Se fosse possível fraudar a urna eletrônica, candidatos não gastariam tanto com marketing eleitoral

O presidente Jair Bolsonaro diz que houve fraude eleitoral em 2018. Mas não conseguiu apresentar provas de que isto tenha ocorrido

Jair Messias Bolsonaro: votando em 2018 | Foto: Reprodução

Alexandre Azevedo

Especial para o Jornal Opção

Há cerca de dois meses, o presidente da República, Jair Bolsonaro, afirmou ter provas de que a sua eleição fora fraudada. Qualquer pessoa ao ler isso pensaria: como uma presidente confessa ter fraudado a sua eleição? Mas não se tratava disso. O chefe do Executivo sugere que teria vencido a eleição no primeiro turno — o que não teria ocorrido devido à suposta fraude.

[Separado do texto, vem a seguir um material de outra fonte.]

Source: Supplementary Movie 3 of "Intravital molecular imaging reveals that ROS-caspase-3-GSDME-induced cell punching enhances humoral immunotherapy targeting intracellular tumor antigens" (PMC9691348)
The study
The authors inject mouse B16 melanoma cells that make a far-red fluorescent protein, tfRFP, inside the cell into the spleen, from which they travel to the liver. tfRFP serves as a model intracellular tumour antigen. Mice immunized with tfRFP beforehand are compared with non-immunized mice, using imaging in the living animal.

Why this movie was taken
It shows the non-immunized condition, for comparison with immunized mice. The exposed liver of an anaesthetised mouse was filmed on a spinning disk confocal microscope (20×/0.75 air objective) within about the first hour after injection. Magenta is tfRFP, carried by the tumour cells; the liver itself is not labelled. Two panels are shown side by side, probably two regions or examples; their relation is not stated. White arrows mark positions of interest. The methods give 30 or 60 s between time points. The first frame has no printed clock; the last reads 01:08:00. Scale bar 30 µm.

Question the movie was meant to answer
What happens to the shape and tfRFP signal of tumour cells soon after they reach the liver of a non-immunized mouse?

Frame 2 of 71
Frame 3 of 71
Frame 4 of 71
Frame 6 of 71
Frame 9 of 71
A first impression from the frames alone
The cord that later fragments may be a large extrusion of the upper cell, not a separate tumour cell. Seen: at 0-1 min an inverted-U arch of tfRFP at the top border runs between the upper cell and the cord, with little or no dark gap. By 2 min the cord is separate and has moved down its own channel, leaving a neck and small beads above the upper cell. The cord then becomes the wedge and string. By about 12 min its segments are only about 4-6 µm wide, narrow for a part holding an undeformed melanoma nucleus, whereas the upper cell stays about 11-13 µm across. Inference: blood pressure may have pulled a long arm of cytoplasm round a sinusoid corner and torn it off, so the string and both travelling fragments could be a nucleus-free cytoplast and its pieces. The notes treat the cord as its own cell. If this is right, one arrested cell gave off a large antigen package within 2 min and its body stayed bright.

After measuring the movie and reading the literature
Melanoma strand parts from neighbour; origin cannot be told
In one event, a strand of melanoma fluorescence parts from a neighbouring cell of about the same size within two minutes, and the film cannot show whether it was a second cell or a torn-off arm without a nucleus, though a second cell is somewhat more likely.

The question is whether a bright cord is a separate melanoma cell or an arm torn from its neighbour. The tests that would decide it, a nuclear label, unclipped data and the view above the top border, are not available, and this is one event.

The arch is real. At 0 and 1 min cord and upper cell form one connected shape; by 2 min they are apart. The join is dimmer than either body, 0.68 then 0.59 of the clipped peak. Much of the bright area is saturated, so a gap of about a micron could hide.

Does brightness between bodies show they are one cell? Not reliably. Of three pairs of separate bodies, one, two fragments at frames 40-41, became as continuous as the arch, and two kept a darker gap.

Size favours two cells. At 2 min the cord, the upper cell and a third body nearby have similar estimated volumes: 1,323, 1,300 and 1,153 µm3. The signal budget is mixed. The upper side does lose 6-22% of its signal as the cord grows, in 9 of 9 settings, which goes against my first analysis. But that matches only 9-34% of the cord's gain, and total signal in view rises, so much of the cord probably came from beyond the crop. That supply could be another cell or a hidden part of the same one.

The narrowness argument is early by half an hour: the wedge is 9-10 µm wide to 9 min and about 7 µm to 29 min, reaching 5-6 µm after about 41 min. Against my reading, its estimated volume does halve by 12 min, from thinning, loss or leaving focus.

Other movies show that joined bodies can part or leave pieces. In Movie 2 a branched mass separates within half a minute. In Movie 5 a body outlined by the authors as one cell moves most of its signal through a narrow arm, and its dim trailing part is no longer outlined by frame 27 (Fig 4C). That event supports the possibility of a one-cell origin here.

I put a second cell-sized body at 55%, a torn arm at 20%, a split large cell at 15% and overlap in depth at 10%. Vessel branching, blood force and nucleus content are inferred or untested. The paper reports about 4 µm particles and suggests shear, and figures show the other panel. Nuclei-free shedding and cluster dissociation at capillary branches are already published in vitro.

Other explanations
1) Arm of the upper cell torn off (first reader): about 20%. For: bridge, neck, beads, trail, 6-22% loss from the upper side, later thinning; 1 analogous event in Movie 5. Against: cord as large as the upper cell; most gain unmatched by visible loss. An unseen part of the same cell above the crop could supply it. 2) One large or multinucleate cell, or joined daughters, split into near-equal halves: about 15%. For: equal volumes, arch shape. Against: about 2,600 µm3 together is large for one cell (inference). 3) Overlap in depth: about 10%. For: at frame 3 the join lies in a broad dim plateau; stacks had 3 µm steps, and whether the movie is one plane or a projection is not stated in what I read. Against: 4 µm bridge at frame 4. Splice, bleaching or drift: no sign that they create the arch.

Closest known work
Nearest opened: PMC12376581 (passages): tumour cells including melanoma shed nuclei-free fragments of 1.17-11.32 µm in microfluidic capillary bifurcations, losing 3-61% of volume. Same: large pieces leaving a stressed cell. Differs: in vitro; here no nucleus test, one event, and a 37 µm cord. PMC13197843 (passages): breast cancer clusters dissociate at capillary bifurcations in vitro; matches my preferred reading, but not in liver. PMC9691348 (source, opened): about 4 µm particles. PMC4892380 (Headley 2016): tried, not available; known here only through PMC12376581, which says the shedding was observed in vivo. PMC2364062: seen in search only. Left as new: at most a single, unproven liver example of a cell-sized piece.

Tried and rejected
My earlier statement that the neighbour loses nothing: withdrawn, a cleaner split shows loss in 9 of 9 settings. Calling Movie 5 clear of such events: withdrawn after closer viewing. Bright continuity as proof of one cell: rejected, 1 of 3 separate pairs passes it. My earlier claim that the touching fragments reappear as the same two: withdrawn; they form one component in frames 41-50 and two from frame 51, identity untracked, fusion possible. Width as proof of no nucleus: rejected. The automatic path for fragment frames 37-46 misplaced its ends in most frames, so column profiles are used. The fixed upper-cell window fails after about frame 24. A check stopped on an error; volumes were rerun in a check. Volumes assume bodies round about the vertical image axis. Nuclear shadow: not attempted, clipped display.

Até o presente momento, o presidente ainda não apresentou qualquer prova de suas alegações. Estamos todos aguardando. E seria bom entregar as provas o quanto antes à Polícia Federal, sob pena de, além de ser passar por néscio, cometer crime.

A falta de confiança na urna eletrônica não é uma exclusividade do presidente da República, embora ele potencialize as teorias de conspiração.

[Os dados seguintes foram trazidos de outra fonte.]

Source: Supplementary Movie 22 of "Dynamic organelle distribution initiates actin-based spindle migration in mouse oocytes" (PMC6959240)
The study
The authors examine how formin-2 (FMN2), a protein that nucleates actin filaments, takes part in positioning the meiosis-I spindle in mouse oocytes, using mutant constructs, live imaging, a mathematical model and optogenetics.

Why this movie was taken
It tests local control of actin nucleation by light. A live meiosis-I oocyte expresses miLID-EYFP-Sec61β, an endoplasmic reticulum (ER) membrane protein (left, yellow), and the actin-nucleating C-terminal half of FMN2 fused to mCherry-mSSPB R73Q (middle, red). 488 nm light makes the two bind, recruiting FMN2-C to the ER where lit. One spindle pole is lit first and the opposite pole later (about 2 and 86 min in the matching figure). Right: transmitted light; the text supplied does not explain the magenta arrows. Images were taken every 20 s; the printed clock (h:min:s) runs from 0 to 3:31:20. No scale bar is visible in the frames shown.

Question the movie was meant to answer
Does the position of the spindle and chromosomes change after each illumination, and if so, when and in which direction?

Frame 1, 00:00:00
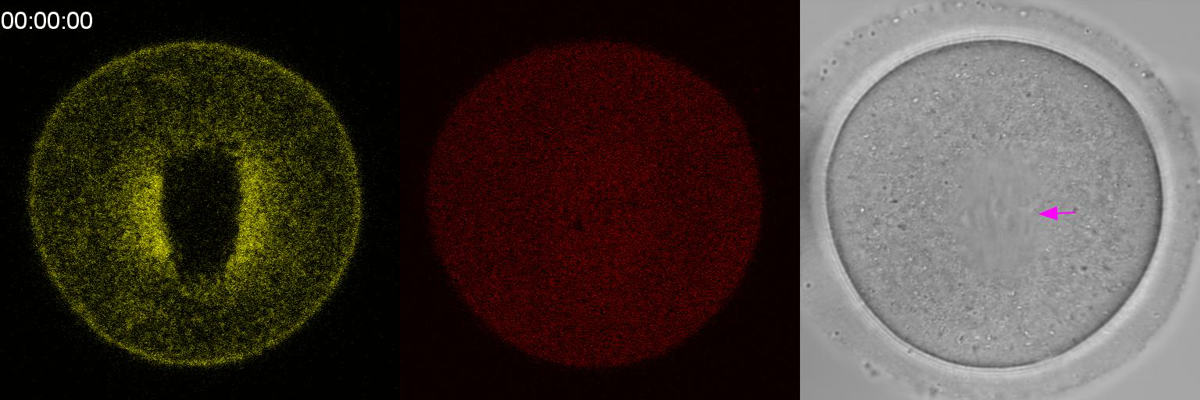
This mouse oocyte is in meiosis I, with its spindle still close to the cell centre and FMN2-C not yet gathered on the ER. Sec61β marks ER throughout the cytoplasm, densest along the two flanks of the spindle and sparser at the poles; the elongated region it leaves empty is the spindle, whose packed microtubules probably exclude these membranes. In transmitted light the same region is smooth and free of granules, and the arrow points to about its equator, where metaphase chromosomes would be expected, though they have no label here. A zona pellucida surrounds the cell.

FMN2-C is spread almost evenly, even across the spindle region, without the ER's pattern. It therefore looks mostly soluble, as expected before the light-driven binding partner engages.

From other work, the spindle forms near the centre and must reach the cortex so that division yields a large egg and a small polar body. This needs FMN2-nucleated actin, and FMN2 has been found on ER around the spindle. Whether that actin pushes from behind or pulls from ahead has been debated. Lighting one pole, then the other, should concentrate nucleation at each in turn: movement away from the lit pole would favour pushing, movement toward it pulling.

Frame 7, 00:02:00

Quem não se recorda de vídeos na eleição de 2018 em que um eleitor, ao pretender votar para presidente da República, digita 17 e aparecia o voto nulo? Tudo isso ocorreu porque o eleitor digitava 17 para o cargo de governador e não existia nenhum candidato, no Estado de Goiás, com esse número. Assim, não houve qualquer falha nas urnas, mas incapacidade de se ler uma simples instrução que aparecia n o monitor da urna eletrônica.

Se fosse possível fraudar a urna eletrônica, candidatos e partidos políticos não gastariam tanto com marketing político-eleitoral

Em defesa da confiabilidade da urna eletrônica, pedimos licença para apresentar o argumento mais impactante: se houvesse a possibilidade de se fraudar a urna para alterar o resultado de uma eleição, os candidatos e partidos políticos não gastariam tanto com marketing eleitoral e político. Todos os recursos seriam destinados à contratação de um hacker.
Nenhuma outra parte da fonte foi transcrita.